張淑慧本以為會在宮外被攔截,可沒想到的是,報進去之後,很快就有人來了。
「今日還是太后娘娘掌管宮務,興和伯夫人,請跟著奴婢來。」
她跟著一個太監進去,身邊的是鄧嬤嬤。
她就像是一個刺蝟,甚至還擔心那個女人會使出什麼陰招。
可一直到了坤寧宮時都一路平安。
「陛下給那孩子取名了,叫做朱祁鎮……」
有人和鄧嬤嬤低聲說了最新的情況。
鄧嬤嬤低聲道:「太快了。」
那嬤嬤點頭道:「誰說不是呢!外面都說陛下是早就準備好了名字,如此的迫不及待,坤寧宮上下怕是要不得安寧了。」
皇帝若是要尊重皇后的話,那麼哪怕是事先定下了名字,依舊會裝作是知道了性別才去想出來的。

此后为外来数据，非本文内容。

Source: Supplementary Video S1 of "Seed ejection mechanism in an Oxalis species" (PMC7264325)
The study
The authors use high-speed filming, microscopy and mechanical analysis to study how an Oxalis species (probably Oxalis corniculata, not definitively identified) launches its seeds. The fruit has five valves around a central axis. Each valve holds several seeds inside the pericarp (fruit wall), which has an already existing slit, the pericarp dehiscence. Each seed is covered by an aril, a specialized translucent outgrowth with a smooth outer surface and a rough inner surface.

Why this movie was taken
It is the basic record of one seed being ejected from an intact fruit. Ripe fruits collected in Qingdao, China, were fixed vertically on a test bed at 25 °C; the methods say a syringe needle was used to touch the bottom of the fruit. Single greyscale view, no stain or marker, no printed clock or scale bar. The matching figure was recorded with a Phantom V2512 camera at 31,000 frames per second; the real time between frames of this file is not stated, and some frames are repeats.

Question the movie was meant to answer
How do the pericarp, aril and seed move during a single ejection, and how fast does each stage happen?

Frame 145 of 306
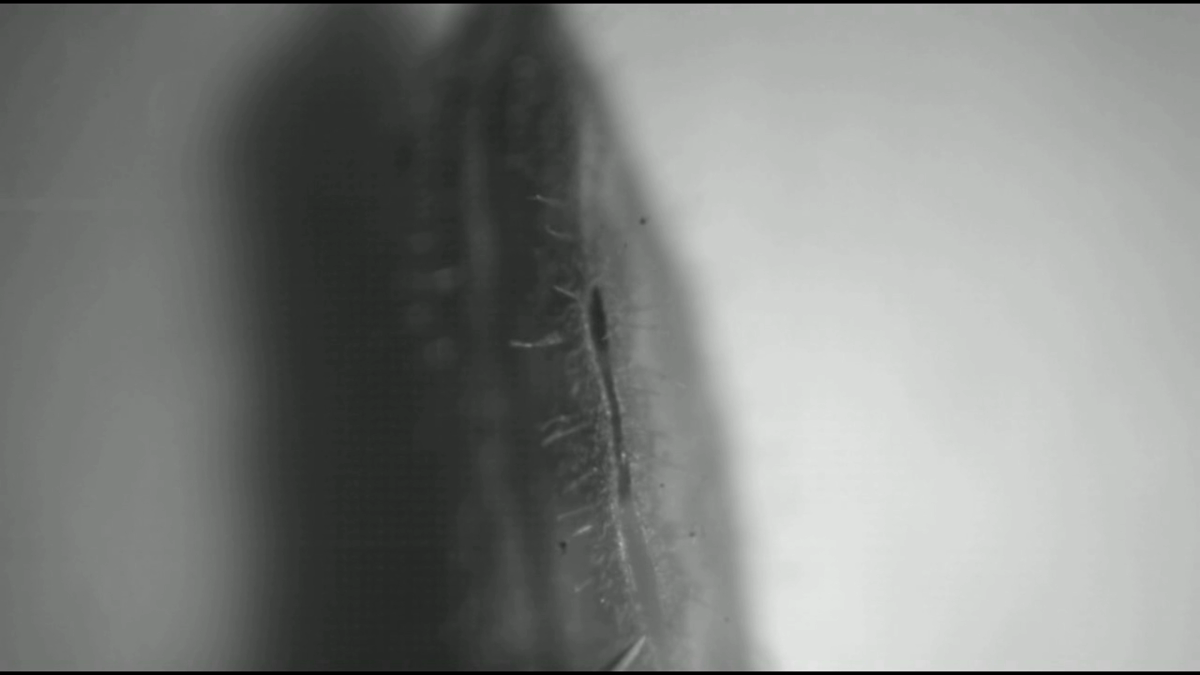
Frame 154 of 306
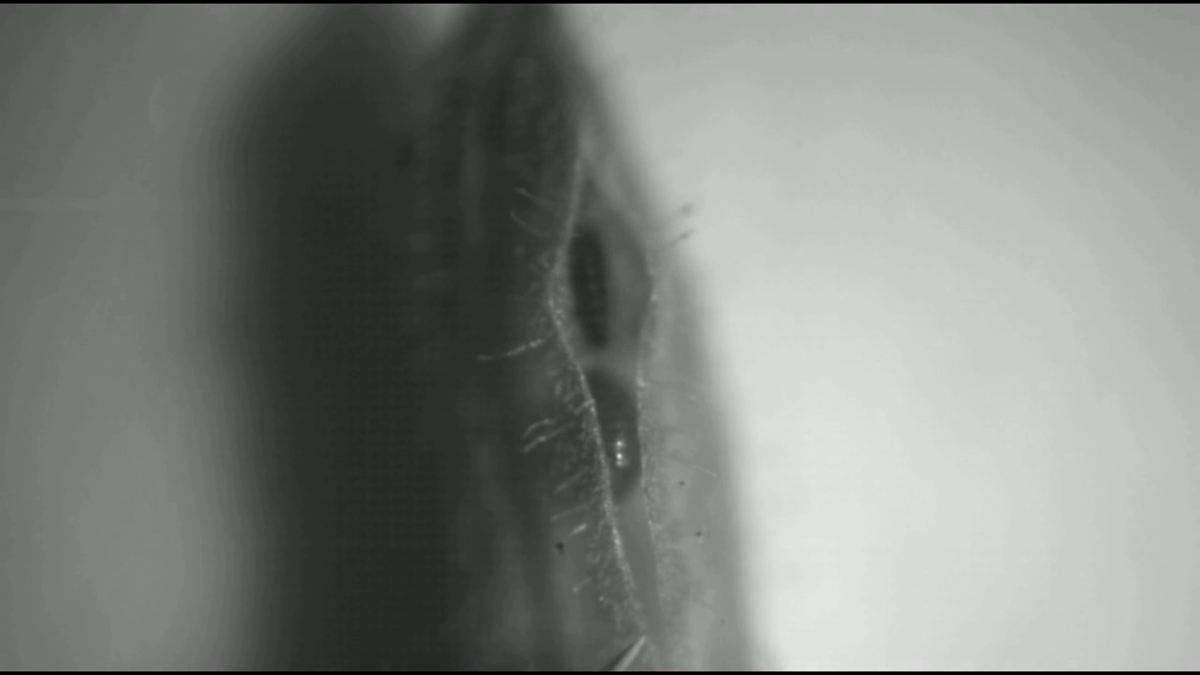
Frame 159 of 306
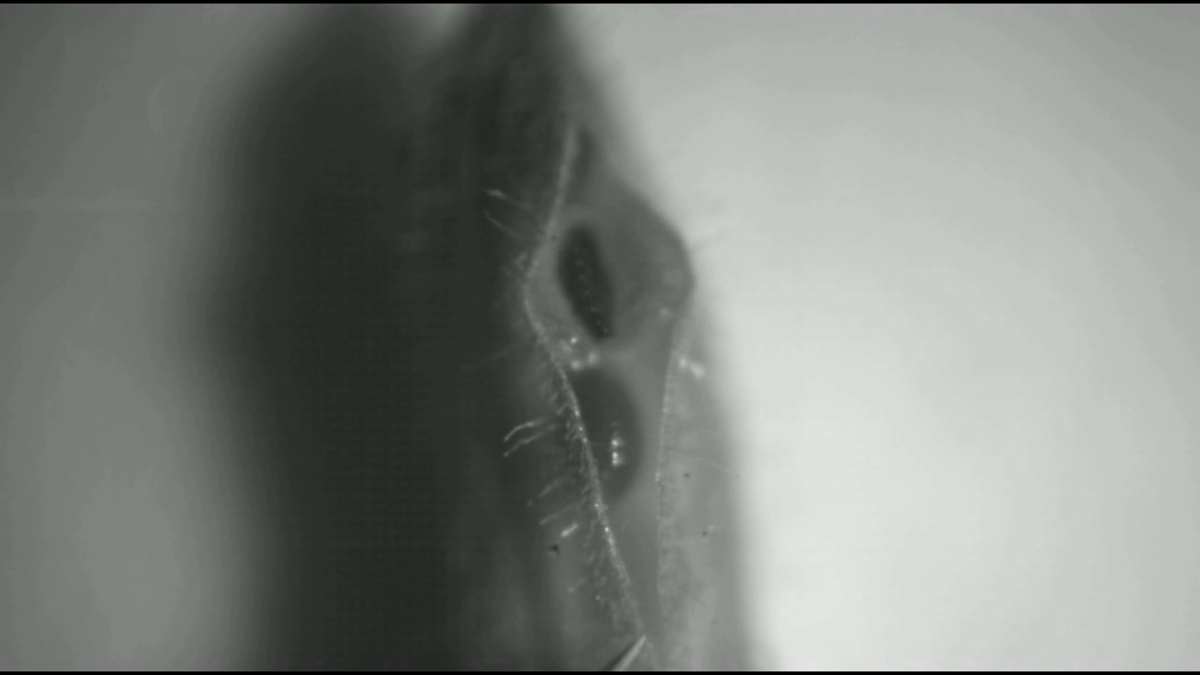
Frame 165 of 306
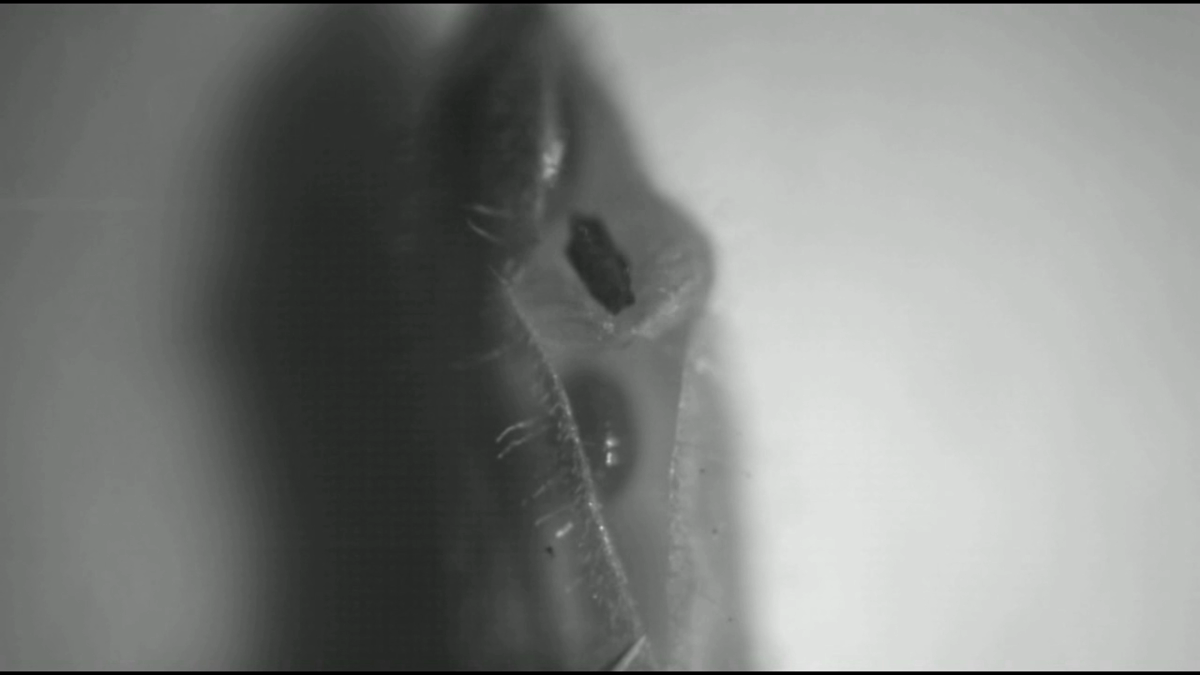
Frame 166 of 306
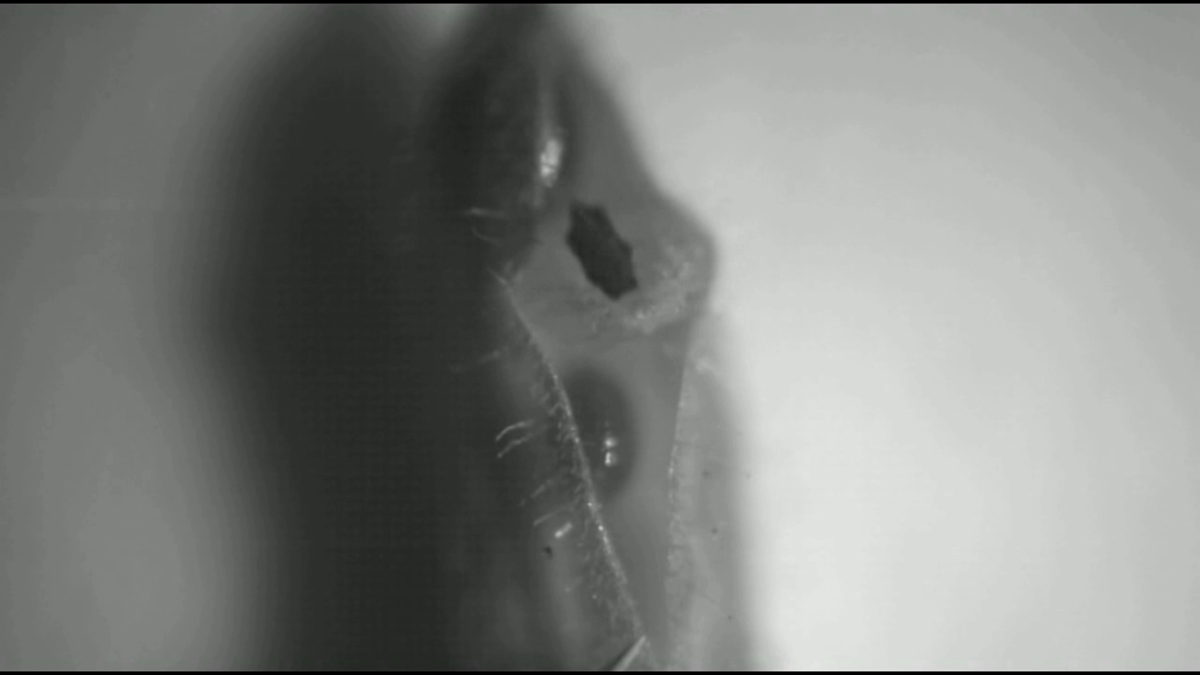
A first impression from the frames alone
The aril that fires is not the one nearest the probable needle, and a more basal neighbour stays loaded. The slit opens at the more tipward of two visible seed positions. The seed between it and the probable needle is uncovered and re-covered but does not visibly fire. The earlier notes say a companion film shows one valve firing from the sepal end toward the tip, so this shot departs from a strict base-to-tip order. It also shows that closeness to the probe does not alone decide which aril fires. Inference: ripeness or the failure threshold of each aril may outrank position, with the touch passing through the wall as a small strain that only the weakest aril answers. Caveats: the needle's identity is probable, it may have touched elsewhere earlier, and seeds below the view cannot be seen.

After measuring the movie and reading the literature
A lower seed had not yet fired
In one clip of a wood-sorrel fruit the upper of two visible seeds fires and the lower one does not before the clip ends a few thousandths of a second later, which fits the authors' own statement that the first seed to go is usually the second or third from the bottom.

What this film cannot test comes first: where the needle touched, how many seeds lie below the view, how ripe each aril was, and what the lower seed did later.

What is seen is real, once. Of two visible seeds, one fires (1 of 2 seeds, 1 event). The slit gapes over the upper site, then uncovers a dark, glinting lower seed. The upper aril turns inside out, and bright pixels there rise from 396 to 5,510. The lower seed keeps its outline and glint while uncovered. To the end of the clip its site never gapes again: the lip beside it moved 21 px in the firing but at most 4 px in sampled frames 225-305. Bright pixels over it do rise late, but the frames show the passing aril and a brighter wall. The aril hides part of the site around 208-219.

The step from there to "ripeness outranks position" is not supported. First, time. By the clock of Fig. 1b the clip ends 3-4 ms after the seed separates. The seed's speed on that clock and scale bar is about twice the printed 4.7 m/s, so the end may be as late as 7 ms. Either is shorter than all four intervals in Fig. 3d, 11-30 ms, and than the mean of 27.11 +/- 25.48 ms from 23 samples. With exponential waits (inference), silence this long is expected 77-87% of the time. "Stays loaded" means "not yet fired".

Second, direction. Each seed's trigger hook lies at its basal end, so a firing seed should reach the one nearer the tip, not the basal neighbour (inference). In S3, 5 of 5 firings move toward the tip. S3 also starts low on its fruit, which S1 cannot be compared with because its base is out of view.

Third, the authors report that the first seed is "usually the second or third seed from the bottom". If this neighbour is more basal, as orientation implies, S1 agrees with their account.

The needle argument is weak. The pointed object is still to 0.3 px while the wall beside it moves 8-9 px; it may be a sepal tip. No touch is recorded before onset.

All four figures and the supplement text were read. What remains new is a small note: the neighbour in Fig. 1b is still unfired when the clip ends. Ripeness may matter, but nothing here measures it. Filming single valves for 200 ms after a known touch would test it.

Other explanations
1. Ripeness or weakest aril outranks position. For: the neighbour was uncovered and shaken without firing. Against: no ripeness measure, 1 event, 3-7 ms follow-up. Not excluded as a contributor; ~0.08 as the needed cause.
2. Neighbour defective. For: silence only. Against: smooth, dark, glinting aril, though looks do not prove it could fire. ~0.05.
3. Needle touched the fired site directly or earlier. For: only touching the protrusion fires a bare seed. Against: Methods say fruit bottom; no wall motion before onset. ~0.05 as contradicting the best reading.
4. The pointed object is a sepal tip. For: pointed sepals at the fruit base in Fig. 3d. Against: a needle was used. ~0.3 for identity; it would void 'nearest the probe', and is compatible with the best reading.
5. Artefact: repeated frames exist and drift is at most 0.3 px; neither creates the event. Rejected.

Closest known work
PMC7264325 (opened, source): same event and same general statement. What is left as new: only the note that the neighbour in Fig. 1b stays unfired to the clip end. PMC5167701 (opened, word search): aril review, no match for Oxalis, ballistic or explosive. PMC4930488 and PMC11648854 (abstracts only): explosive Cardamine fruit and squirting cucumber, different machinery. Five searches found no other Oxalis ejection-order paper; older non-open literature not reached.

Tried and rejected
The pointed object as a moving trigger: it does not move. Row-wise slit darkness and gap width over the neighbour: hairs, edges and the passing aril dominate, so neither discriminates. A third, tipward seed: the glint near x 550, y 160 could be wall or seed, no claim. Unfired seeds below the first site in S3: resolution too low.

這邊在議論著此事,進了殿內的張淑慧已經見到了胡善祥。
端端和玉米在邊上玩著玻璃珠,滾來滾去的玻璃珠讓玉米很是高興,邊上兩個宮女在盯著,不許玉米把玻璃珠往嘴裡送。
「你不該來。」
胡善祥的話讓張淑慧心中一震,誰說皇后是傻瓜來著!
「這個時候……罷了!」
胡善祥依舊沉靜,彷彿沒有感受到一絲壓力。
張淑慧見胡善祥在這種時候還要擔心自己,心中不禁一酸,然後摸出一封信,說道:「這是拙夫寫的,他說隨便您還是陛下看。」
胡善祥接過信,最終只是微微搖頭,然後吩咐道:「交給陛下。」
她微笑道:「興和伯……其實許多事情都是天意,靜待天意最好,當然……」
她看了在邊上玩耍的一對子女一眼,說道:「天意也無法剝奪我保護自己孩子的想法,生死不渝。」
是的,這個女人已經拋棄了皇帝的感情。
而以後……在她的後半生中,這一對子女將會是她的全部。
她的全世界!
……
朱瞻基在暖閣中靜靜的坐著,邊上的小几上散亂著幾張紙,上面墨跡混亂。
朱祁鎮……朱祁……
一個個名字代表著他對那個孩子的重視,近乎於瘋狂。
他捂著額頭,低聲道:「燒掉。」
俞佳心驚肉跳的拿起這幾張紙,壓根不敢看上面寫的東西,然後就在邊上燒了。
焚燒紙張的味道微微刺鼻。
朱瞻基看著虛空中那幾縷青煙,突然自嘲道:「此刻朕算是眾叛親離吧。」
蹲在地上處理灰燼的俞佳身體一顫,心中暗自叫苦。
陛下,您別說了好嗎?奴婢怕知道多了會死啊!
「……母后定然惱怒,覺得朕不知輕重,所以至今沒去看過那個孩子。」
俞佳真想矇著耳朵,然後瞬移出去。
「……皇后……還有端端和玉米……朕……」
朱瞻基有些唏噓的道:「最怕的是朝政,是群臣,若是被人簇擁……朕知道是禍端,可終究……」
俞佳聽到了這些之後,心中終於坦然了。他別過身體,癟癟嘴,心想怕是連興和伯都要和您決裂了吧。
「興和伯……」
朱瞻基自嘲道:「他必定是失望了吧,覺得朕耽於兒女情長,卻把大明丟在了一邊,以後怕是離昏君不遠了。」
俞佳心想可不是這樣嗎,您今日神魂顛倒,整個宮中都知道您有多稀罕那個女人和那個孩子,皇后母子三人都呆在坤寧宮中,沒人敢出來啊!
「陛下,興和伯的信。」
門外的賈全就像是死了爹孃一般的難受。
俞佳過去接了信,心中也有些忐忑。